胆汁酸は肝細胞においてコレステロールより生成される.一次胆汁酸であるコール酸(CA),ケノデオキシコール酸(CDCA)と,これらが腸内細菌によって脱水酸化されて生ずる二次胆汁酸であるデオキシコール酸(DCA),リトコール酸(LCA)があり,さらにウルソデオキシコール酸(UDCA)が存在する.これら5種類の胆汁酸には,おのおの遊離型,グリシン抱含型,タウリン抱合型の3型が存在するため,合計15分画の胆汁酸抱合体分画に分けられる.胆汁酸は十二指腸に分泌後,脂肪の消化吸収に重要な役割を果たし,回腸末端から再吸収され門脈を経て肝に至り,腸肝循環を繰り返している.そのため,胆汁酸は健常者の血中に微量存在するが,肝での輸送障害・胆汁うっ滞などに際し腸肝循環が破綻するとき,血中に増加する.
pH,PaCO2,PaO2,SaO2,HCO3-,baseexcess(BE)は,血液ガス検査と呼ばれ,バイタルサインをみるための基本的検査であり緊急検査として頻用される.
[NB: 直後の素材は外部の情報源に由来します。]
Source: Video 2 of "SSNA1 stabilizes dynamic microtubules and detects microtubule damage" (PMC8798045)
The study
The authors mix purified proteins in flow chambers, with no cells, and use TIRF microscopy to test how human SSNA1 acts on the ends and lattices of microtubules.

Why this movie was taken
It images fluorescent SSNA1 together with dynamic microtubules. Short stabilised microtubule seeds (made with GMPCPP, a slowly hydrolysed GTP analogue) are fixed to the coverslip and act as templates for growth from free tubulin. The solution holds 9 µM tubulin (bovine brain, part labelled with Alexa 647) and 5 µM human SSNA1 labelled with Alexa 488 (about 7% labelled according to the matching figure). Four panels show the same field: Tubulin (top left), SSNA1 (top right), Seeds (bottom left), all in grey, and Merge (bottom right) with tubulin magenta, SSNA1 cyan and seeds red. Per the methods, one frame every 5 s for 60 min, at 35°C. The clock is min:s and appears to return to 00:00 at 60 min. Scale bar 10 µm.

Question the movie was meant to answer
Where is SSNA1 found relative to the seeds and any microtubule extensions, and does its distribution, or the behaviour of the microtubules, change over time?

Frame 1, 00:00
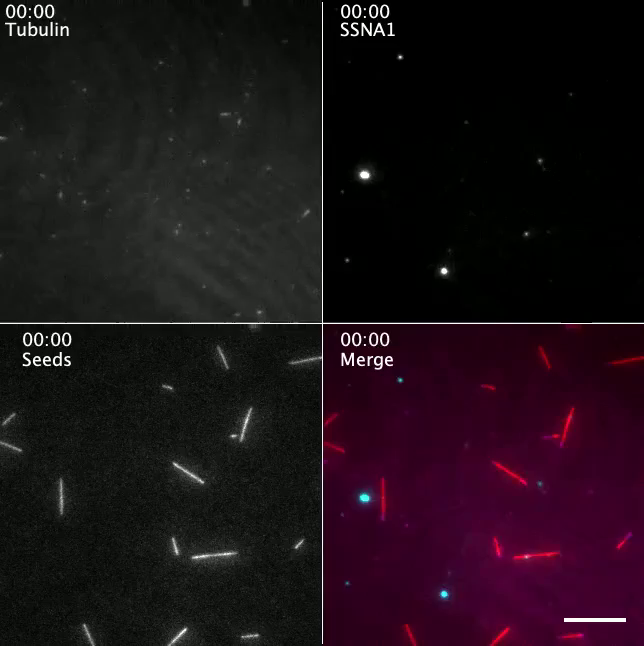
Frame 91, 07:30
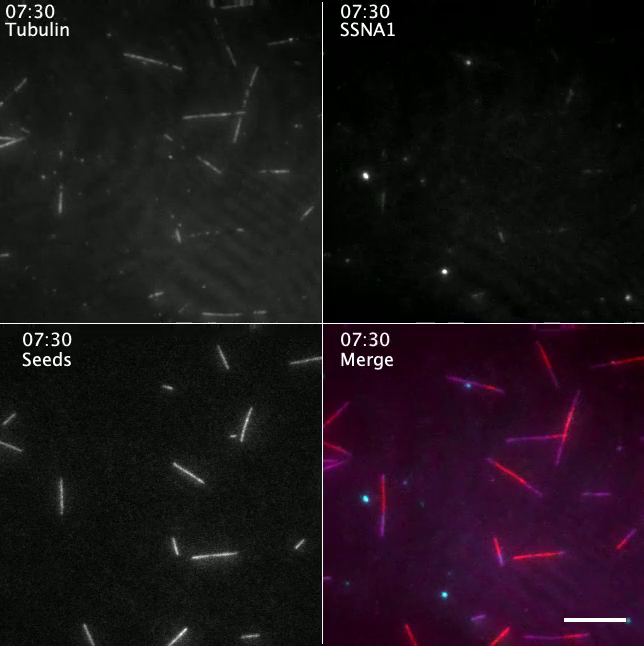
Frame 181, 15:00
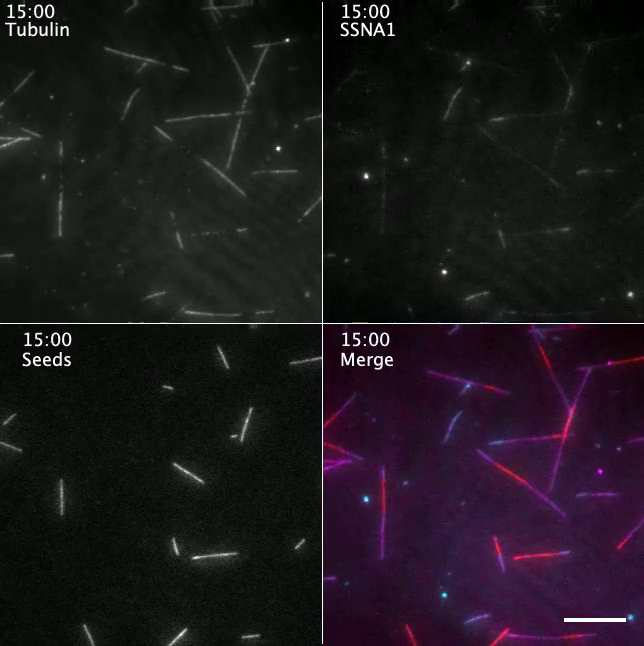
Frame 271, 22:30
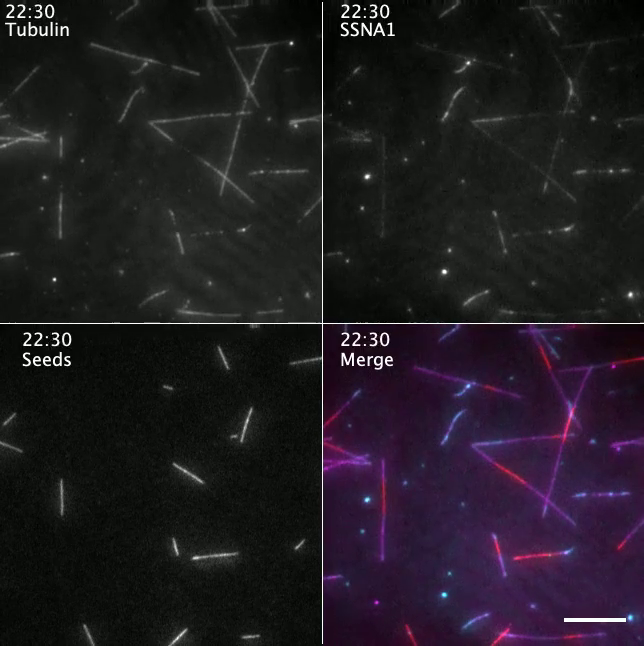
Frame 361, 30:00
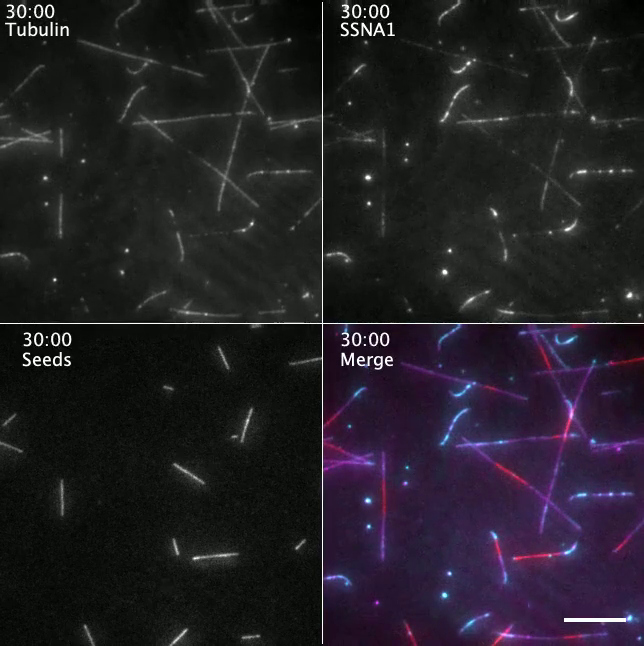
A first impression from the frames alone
Extensions resist collapse before a visible SSNA1 coat exists. Seen: in the first 10–15 min most extensions carry faint or no visible SSNA1, yet none followed shrinks back to its seed, and losses stay near 1 µm or less. From the notes: in the authors' paired tubulin-only chamber at the same tubulin concentration, extensions shorten continually. Inference: stabilisation seems to come before the conspicuous coat, so a few molecules at the tip or sparse lattice sites may be enough. The later coat could then be a separate phase with other effects, such as curvature. About 7% labelling could hide considerable binding.

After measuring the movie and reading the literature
Fewer microtubule collapses while SSNA1 is dim
Between 5 and 15 minutes only 4 of 15 microtubule arms grown with the protein SSNA1 shortened noticeably, against 22 of 30 without it, even where SSNA1 was still dim at the tip, but whether this protection starts before SSNA1 is there at all cannot be told from this movie.

What could not be tested comes first. The claim needs collapse rates before SSNA1 arrives. In the first five minutes the display is clipped to black beside most arms at the start (79% of background pixels), and there are only 2 losses in 27.7 arm-minutes. That matches the control statistically (16 in 132, p=0.76) but is too little data to show equality. Both losses are full collapses of one edge arm, so 'none shrinks back to its seed' is wrong for 1 of 15 arms.

From 5 to 15 min the stability is clear. Four of 15 arms shorten by at least 0.8 um, against 22 of 30 arms in the authors' tubulin-only chamber (p=0.004; rate ratio 0.17, 95% 0.04-0.36). The chambers are not paired, but the SSNA1 half of Video 1 is suppressed as well, from its first five minutes (1 in 75 arm-minutes). There SSNA1 is unlabelled and the extensions are already grown.

Is this before the coat? Partly. Several arms already have bright patches at this stage, so I sorted arm-time by SSNA1 at the tip. With dim tips there are 3 losses in 68.3 arm-minutes on 12 arms (p=0.008 against control); with intermediate tips 1 in 35.2; with bright tips 0 in 29.7. Losses are thus already rare while tips are dim, which favours the first reader. But dim is not absent: mid-arm signal exceeds the beyond-tip null on 10 of 12 arms at 5-7.5 min, and the authors measure end signal at 3 min. At 7% labelling, molecule numbers are unknown. Dim tips may also be enriched in slow minus ends, which I did not identify.

Later losses give mixed evidence that SSNA1 stops shrinkage. The edge arm that twice collapsed stops at a stretch at 11 min (16.0 kept, 4.4 lost); two other losses show weaker contrast and one almost none. The paper reports stretches as rescue sites.

Seen: fewer losses at dim tips, in one field, 15 arms. Untested: that dim SSNA1 causes it, that a few molecules suffice, and that two stages exist.

The paper already separates effects by dose, and Fig 2A shows shrinkage before accumulation. Fig 3, now opened, shows stretches and late curls from this reaction, not collapse against time. For CLASP, fewer than ten molecules suppress catastrophe. What is left as new is the time order for SSNA1, a modest point that raw data could settle.

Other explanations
1. Very few molecules at tip or lattice suffice, before any layer. For: Video 1 is suppressed in its first 5 min; 0/23.7 arm-min with no patch >8; CLASP precedent. Against: both full collapses occur when SSNA1 on that arm is undetected (1.0-2.0 over background); Video 1 arms are already grown at clock zero, so SSNA1 had time to load; CSPP1 authors note SSNA1 needs 0.5-5 uM. Occupancy cannot be counted at 7% label. About 0.15.
2. Arm age, length and polarity: short or slow ends collapse less. For: only 27.7 arm-min in 0-5 min; control rate rises 0.121, 0.157, 0.211/min; fastest main arm 0.87 um/min vs control 1.29. Against: authors' dose series shows suppression at both ends scored separately. About 0.15.
3. Chamber difference: Video 1 control and Video 2 are not paired. Against: Video 1's own SSNA1 side is suppressed. About 0.1.
4. Display clipping: shown as a contributor to 'no SSNA1'; it is not a cause of stability.

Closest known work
Nearest: PMC8798045 (source, opened): same protein, catastrophe suppression, progressive accumulation, dose separation, rescue at stretches; not stated: that losses are already rare while tips are dim. PMC6035287 (CLASP, opened): fewer than 10 CLASP2alpha molecules at the tip suppress catastrophe and fewer give rescue, without immobile lattice clusters; same kind of idea, different protein, with molecule counting that SSNA1 lacks. PMC9948759 (CSPP1, opened): 10 nM suppresses shrinkage to the seed; remarks that SSNA1 is much less potent. PMC12350680 (C. elegans SSNA-1, passages opened): returned passages contain no dynamic-instability assay. PMC9589210 (tau patches and shrinkage; abstract only). Left as new: only the time order, suppression before bright tip stretches, in one field of view.

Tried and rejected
My first reading, that bright stretches come only after the stable 5-15 min window, was too broad: 58.7 arm-min of that window already carry a patch >16; replaced by binning on tip brightness. A switch at about 5 min: not shown (p=0.28; 0.13 with the unseeded filament). Dependence of loss rate on SSNA1 brightness within the movie: not shown. First-10-min comparison as the first reader asked: 4 hits/87.7 vs 37/272.2 arm-min, p=0.03, but one hit is the arm-K spot and both full collapses lie in 0-5 min. Video 1 SSNA1-side 'losses' after 10 min appear to be line-crossing errors. Video 3 as a before-coat test: overexposed and disturbed by flow at 2 min. Not possible here: occupancy (7% label), highly labelled SSNA1, dose series with coat readout.

臨床的意義は,呼吸・循環機能,末梢でのガス交換,細胞代謝,酸塩基平衡の評価を行うことにある(図1).したがって,呼吸器,循環器,腎臓などの臓器障害のほか,血流やヘモグロビン,重炭酸緩衝系などの血液成分の変化でも異常値を呈する.このように血液ガスには種々の因子が絡み合っているが,検査データの判読には,ガス交換をみる呼吸.循環系と酸塩基平衡に分けると病態を把握しやすい(表1).前者の評価はPaCO2,PaO2,SaO2,後者の評価はpH,PaCO2,HCO3-,BEで行う.